[[ Entries shown, beginning ]]

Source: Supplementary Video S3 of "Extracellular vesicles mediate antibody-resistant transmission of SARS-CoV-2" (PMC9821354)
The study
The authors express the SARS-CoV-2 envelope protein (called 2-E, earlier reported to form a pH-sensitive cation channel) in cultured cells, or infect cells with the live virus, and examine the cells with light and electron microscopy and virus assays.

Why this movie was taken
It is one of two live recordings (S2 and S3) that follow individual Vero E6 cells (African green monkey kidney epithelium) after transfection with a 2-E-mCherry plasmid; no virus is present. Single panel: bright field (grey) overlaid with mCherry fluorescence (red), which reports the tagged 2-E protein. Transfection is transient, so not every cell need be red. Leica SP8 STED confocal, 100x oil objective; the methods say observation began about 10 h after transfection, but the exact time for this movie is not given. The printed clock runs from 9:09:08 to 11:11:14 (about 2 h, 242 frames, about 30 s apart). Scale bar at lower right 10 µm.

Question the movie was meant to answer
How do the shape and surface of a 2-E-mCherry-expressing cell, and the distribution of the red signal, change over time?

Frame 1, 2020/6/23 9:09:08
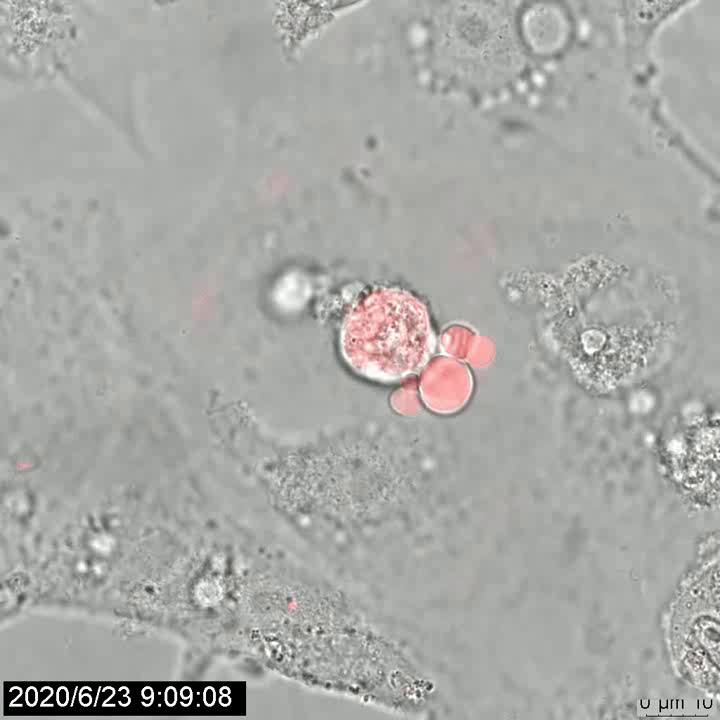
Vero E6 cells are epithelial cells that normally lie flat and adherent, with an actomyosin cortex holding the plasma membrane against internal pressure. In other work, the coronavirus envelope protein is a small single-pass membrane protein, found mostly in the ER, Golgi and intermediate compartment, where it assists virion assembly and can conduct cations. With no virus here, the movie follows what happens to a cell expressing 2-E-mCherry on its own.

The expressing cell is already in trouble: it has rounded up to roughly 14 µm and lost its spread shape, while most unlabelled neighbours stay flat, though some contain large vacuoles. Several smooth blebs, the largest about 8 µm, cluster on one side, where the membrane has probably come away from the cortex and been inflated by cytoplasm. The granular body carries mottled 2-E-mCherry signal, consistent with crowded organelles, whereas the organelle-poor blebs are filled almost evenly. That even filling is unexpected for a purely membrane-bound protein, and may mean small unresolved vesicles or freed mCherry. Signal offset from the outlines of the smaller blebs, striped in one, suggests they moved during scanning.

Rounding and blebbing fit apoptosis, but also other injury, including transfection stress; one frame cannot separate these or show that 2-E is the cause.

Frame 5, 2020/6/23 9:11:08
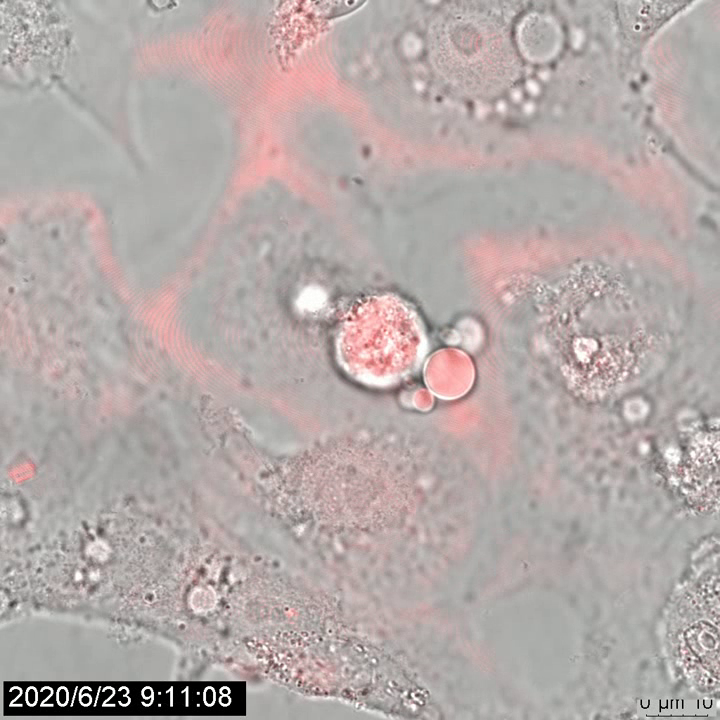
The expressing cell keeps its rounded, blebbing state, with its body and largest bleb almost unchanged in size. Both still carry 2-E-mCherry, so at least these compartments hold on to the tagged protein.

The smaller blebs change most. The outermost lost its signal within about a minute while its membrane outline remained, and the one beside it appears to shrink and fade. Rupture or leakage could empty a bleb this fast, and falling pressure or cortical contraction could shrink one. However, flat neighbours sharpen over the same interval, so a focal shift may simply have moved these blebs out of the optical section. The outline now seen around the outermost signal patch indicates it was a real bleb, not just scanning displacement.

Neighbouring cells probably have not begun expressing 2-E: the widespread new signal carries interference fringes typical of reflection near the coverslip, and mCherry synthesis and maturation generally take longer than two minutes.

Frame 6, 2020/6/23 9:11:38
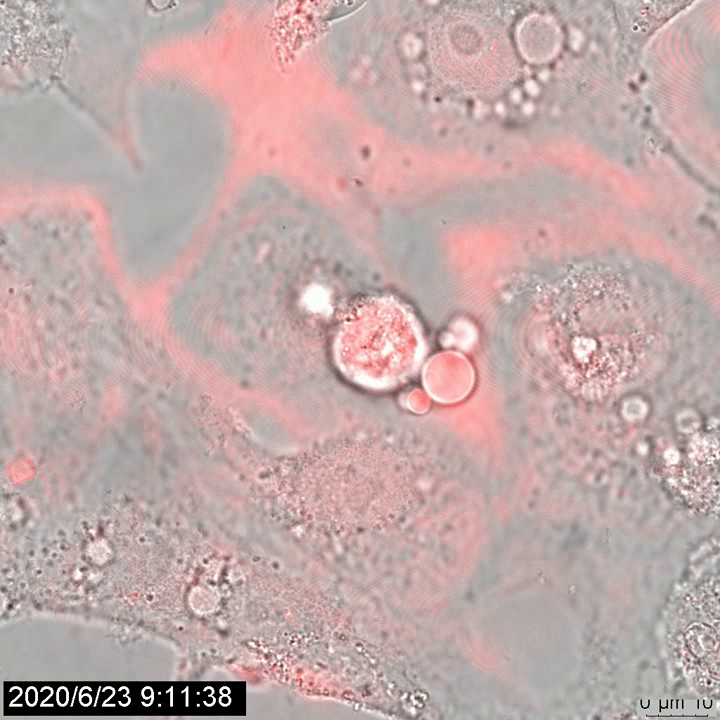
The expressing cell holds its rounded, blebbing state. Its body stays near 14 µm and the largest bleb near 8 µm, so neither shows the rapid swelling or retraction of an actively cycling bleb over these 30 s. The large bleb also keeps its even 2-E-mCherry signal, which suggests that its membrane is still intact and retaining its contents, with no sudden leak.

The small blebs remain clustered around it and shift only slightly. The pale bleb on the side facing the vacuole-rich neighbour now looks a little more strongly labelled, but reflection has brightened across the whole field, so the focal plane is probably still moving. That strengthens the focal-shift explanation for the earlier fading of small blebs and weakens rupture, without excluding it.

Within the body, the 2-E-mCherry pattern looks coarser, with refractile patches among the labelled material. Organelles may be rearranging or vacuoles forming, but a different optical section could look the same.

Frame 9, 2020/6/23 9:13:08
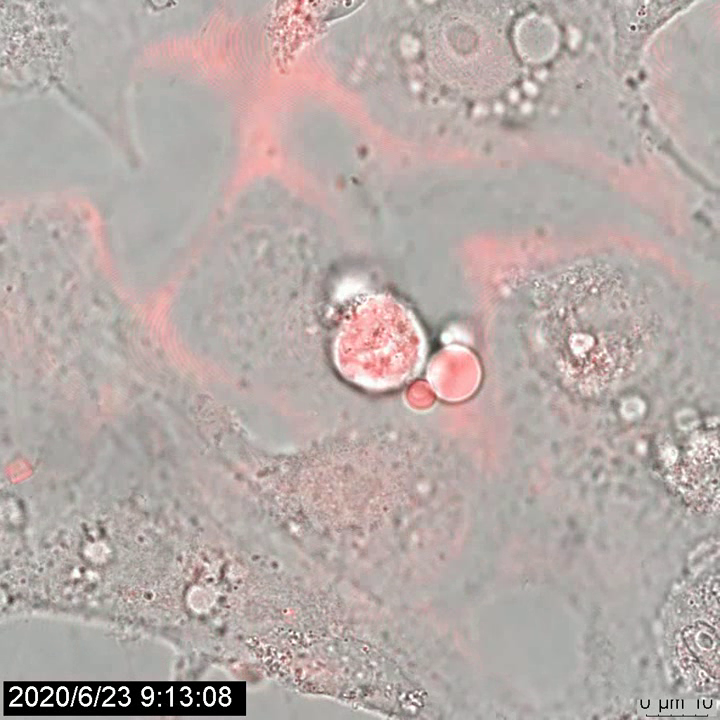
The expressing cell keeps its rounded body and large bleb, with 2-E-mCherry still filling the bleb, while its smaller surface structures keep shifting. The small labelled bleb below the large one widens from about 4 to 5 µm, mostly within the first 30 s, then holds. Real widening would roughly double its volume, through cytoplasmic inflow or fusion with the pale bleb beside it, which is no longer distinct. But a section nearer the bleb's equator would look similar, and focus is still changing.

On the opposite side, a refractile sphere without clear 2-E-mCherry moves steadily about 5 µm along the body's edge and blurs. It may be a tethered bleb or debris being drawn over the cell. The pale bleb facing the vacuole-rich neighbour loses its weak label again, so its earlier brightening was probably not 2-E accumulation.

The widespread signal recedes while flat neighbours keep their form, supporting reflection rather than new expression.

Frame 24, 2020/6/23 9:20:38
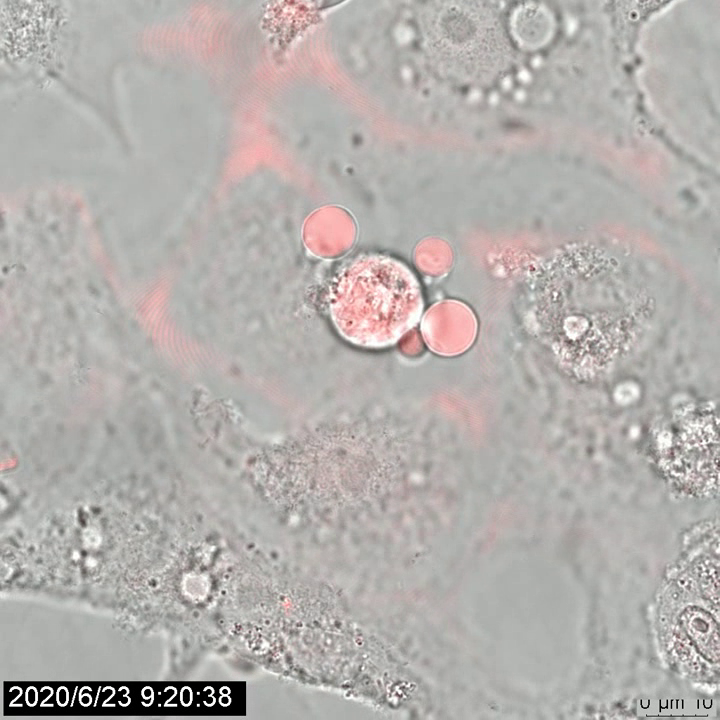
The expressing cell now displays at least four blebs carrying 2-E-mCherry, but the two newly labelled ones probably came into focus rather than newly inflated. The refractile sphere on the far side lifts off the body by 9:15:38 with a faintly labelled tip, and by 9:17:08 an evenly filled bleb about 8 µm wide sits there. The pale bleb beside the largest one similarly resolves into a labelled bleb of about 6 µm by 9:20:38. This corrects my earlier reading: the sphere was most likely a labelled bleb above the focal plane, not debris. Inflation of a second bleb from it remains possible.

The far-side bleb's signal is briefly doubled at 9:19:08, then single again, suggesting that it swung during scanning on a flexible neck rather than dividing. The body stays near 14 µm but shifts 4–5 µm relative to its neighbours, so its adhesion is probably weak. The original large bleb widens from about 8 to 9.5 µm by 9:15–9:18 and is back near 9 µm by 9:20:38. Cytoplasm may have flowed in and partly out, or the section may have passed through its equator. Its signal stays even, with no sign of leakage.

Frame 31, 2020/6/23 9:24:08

[[ Entries shown, end ]]

**Work request:** Lines holding the word "optical" should be copied from the entries above.

**Output for this task:**
The smaller blebs change most. The outermost lost its signal within about a minute while its membrane outline remained, and the one beside it appears to shrink and fade. Rupture or leakage could empty a bleb this fast, and falling pressure or cortical contraction could shrink one. However, flat neighbours sharpen over the same interval, so a focal shift may simply have moved these blebs out of the optical section. The outline now seen around the outermost signal patch indicates it was a real bleb, not just scanning displacement.
Within the body, the 2-E-mCherry pattern looks coarser, with refractile patches among the labelled material. Organelles may be rearranging or vacuoles forming, but a different optical section could look the same.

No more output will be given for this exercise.